Younger patients and low c-peptide immunoreactivity index but not nutritional states affect fasting blood ketone levels in Japanese with type 1 diabetes after sodium-glucose cotransporter 2 inhibitor administration.

Abstract

Sodium-glucose cotransporter 2 inhibitors (SGLT2is) are available for individuals with type 1 diabetes, but appropriate use is recommended to prevent ketosis or ketoacidosis. This study aimed to evaluate the risk of ketosis in people with type 1 diabetes, focusing on the relationship between nutritional assessment, glycaemic status, c-peptide immunoreactivity (CPR) index and body composition.
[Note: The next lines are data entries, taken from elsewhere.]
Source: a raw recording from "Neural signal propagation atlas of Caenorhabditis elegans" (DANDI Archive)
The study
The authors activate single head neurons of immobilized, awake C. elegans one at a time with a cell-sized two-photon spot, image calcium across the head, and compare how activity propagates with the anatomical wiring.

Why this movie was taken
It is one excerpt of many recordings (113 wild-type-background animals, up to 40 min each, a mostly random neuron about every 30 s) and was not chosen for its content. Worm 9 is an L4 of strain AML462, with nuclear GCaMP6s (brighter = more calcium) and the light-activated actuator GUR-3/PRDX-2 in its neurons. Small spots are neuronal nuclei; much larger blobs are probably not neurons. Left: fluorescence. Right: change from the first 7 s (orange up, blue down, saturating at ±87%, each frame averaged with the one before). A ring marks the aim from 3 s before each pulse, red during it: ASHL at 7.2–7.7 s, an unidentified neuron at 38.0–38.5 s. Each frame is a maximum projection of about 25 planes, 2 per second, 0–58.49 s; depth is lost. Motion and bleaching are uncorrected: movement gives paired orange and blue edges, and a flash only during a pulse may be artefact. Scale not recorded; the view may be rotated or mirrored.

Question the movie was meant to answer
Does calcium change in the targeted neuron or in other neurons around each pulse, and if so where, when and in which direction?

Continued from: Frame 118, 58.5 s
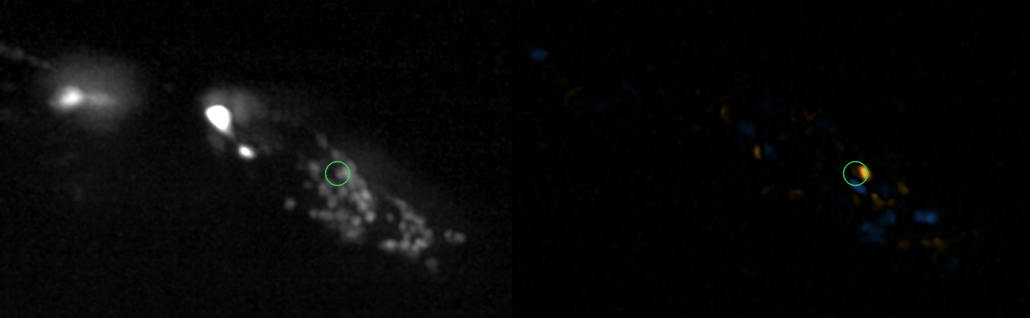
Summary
Head neurons signal through graded voltages, synapses, gap junctions and peptides; nuclear GCaMP6s reports the resulting calcium with a lag. Until 7 s most nuclei were quiet, though two at the far end were already dimming. The half-second flicker of the large cells and the cord reflected alternating sampling depth, not physiology.

After ASHL's pulse (7.2–7.7 s), a nucleus inside the aim rose weakly by 8.0 s, at one sampled depth only. A neighbour at the aim's edge rose strongly from about 12 s, a nucleus toward the presumed nerve ring from 16 s, and a third, beyond it, was clearly raised by 19 s; a fourth, weaker one joined near 21 s. A nucleus on the aim's opposite side lost half its signal from 10 to 17 s. The third weakened at 25 s and recovered by 32 s.

The second began to fade at about 34 s, before the second pulse (38.0–38.5 s). A nucleus at the new aim's edge rose from about 40 s, steepened near 44 s and stayed high to the end. The second and third reached baseline by 44 and 47 s; the first declined slowly from about 30 s.

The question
The movie answers this partly. Calcium changed in particular neurons after each pulse. After ASHL's pulse, one nucleus inside the aim rose by about a third at once (8.0 s, fuller volumes only, seen weakly), and three others rose strongly from about 12 to 19 s, at the aim's edge and toward and beyond the presumed nerve ring (25.5 s shows them). After the second pulse, one nucleus at the aim's edge rose from about 40 s and was strong by 45 s (58.5 s). Falls also occurred: the nucleus across the ASHL aim lost about half its signal from 10 s (31.5 s shows it), and one beside the third cell dimmed later. One far nucleus fell before the first pulse and recovered by 53 s. General bleaching cannot explain these falls; inhibition, spontaneous decline or local refocusing could. Neither the targets' identity nor causation is settled; spontaneous activity fits too.

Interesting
1. Both strong risers sit at the edge of their aim, offset toward the presumed nerve ring. They could be the targets, imaged with a small registration offset and responding slowly, or neighbours. In another worm of this dataset a nucleus centred in the ring for VB2 also brightened over several seconds, so a slow target response is plausible. Confidence: low, with two cases. Test: calibrate the spot, identify the cells by a multicolour atlas, and repeat pulses with sham aims and animals lacking GUR-3/PRDX-2.

2. The first neurons shared a plateau but not its timing: the third weakened at 25 s, recovered by 32 s and fell by 47 s, and the second faded as its immediate neighbour peaked at 36–37 s, before any new pulse. This suggests loosely coupled cells rather than one rigid state. Confidence: moderate for the pattern, low for the mechanism. Test: track nuclei in 3D over long recordings, and silence one cell or disrupt its gap junctions.

3. At the ASHL aim, adjacent nuclei moved in opposite directions, one roughly tripling while another halved, partly recovered and fell again. This could be inhibition or competing network states. Confidence: moderate that calcium fell, low for the cause. Test: look for repeated anticorrelation after correcting motion and bleaching with a calcium-insensitive marker, then block candidate inhibitory transmission.

In total, 46 Japanese patients with type 1 diabetes were included, and dietary assessment from food photographs and ketone levels were evaluated before and after taking SGLT2is. The effect of diet on morning ketone levels was also investigated. All patients had an increase in mean ketone concentrations after taking SGLT2is (before 0.12 ± 0.06 mmol/L, after 0.23 ± 0.16 mmol/L). A significant negative correlation was found between average morning ketone levels and age (r = -0.514, p < .001) and the CPR index (r = -0.523, p = .038) after taking SGLT2is. Using a mixed-effects model based on the results before starting the inhibitors, it was noted that both patient-to-patient and age, or patient-to-patient and capacity of insulin secretion, influenced the ketone levels. Multiple regression analysis showed that factors associated with the risk of increasing ketone levels after taking SGLT2is were younger age (β = -0.504, p = .003) and a low ratio of basal to bolus insulin (β = -0.420, p = .005). When administering SGLT2is to patients with a low CPR index or younger patients with type 1 diabetes, adequate instructions to prevent ketosis should be given.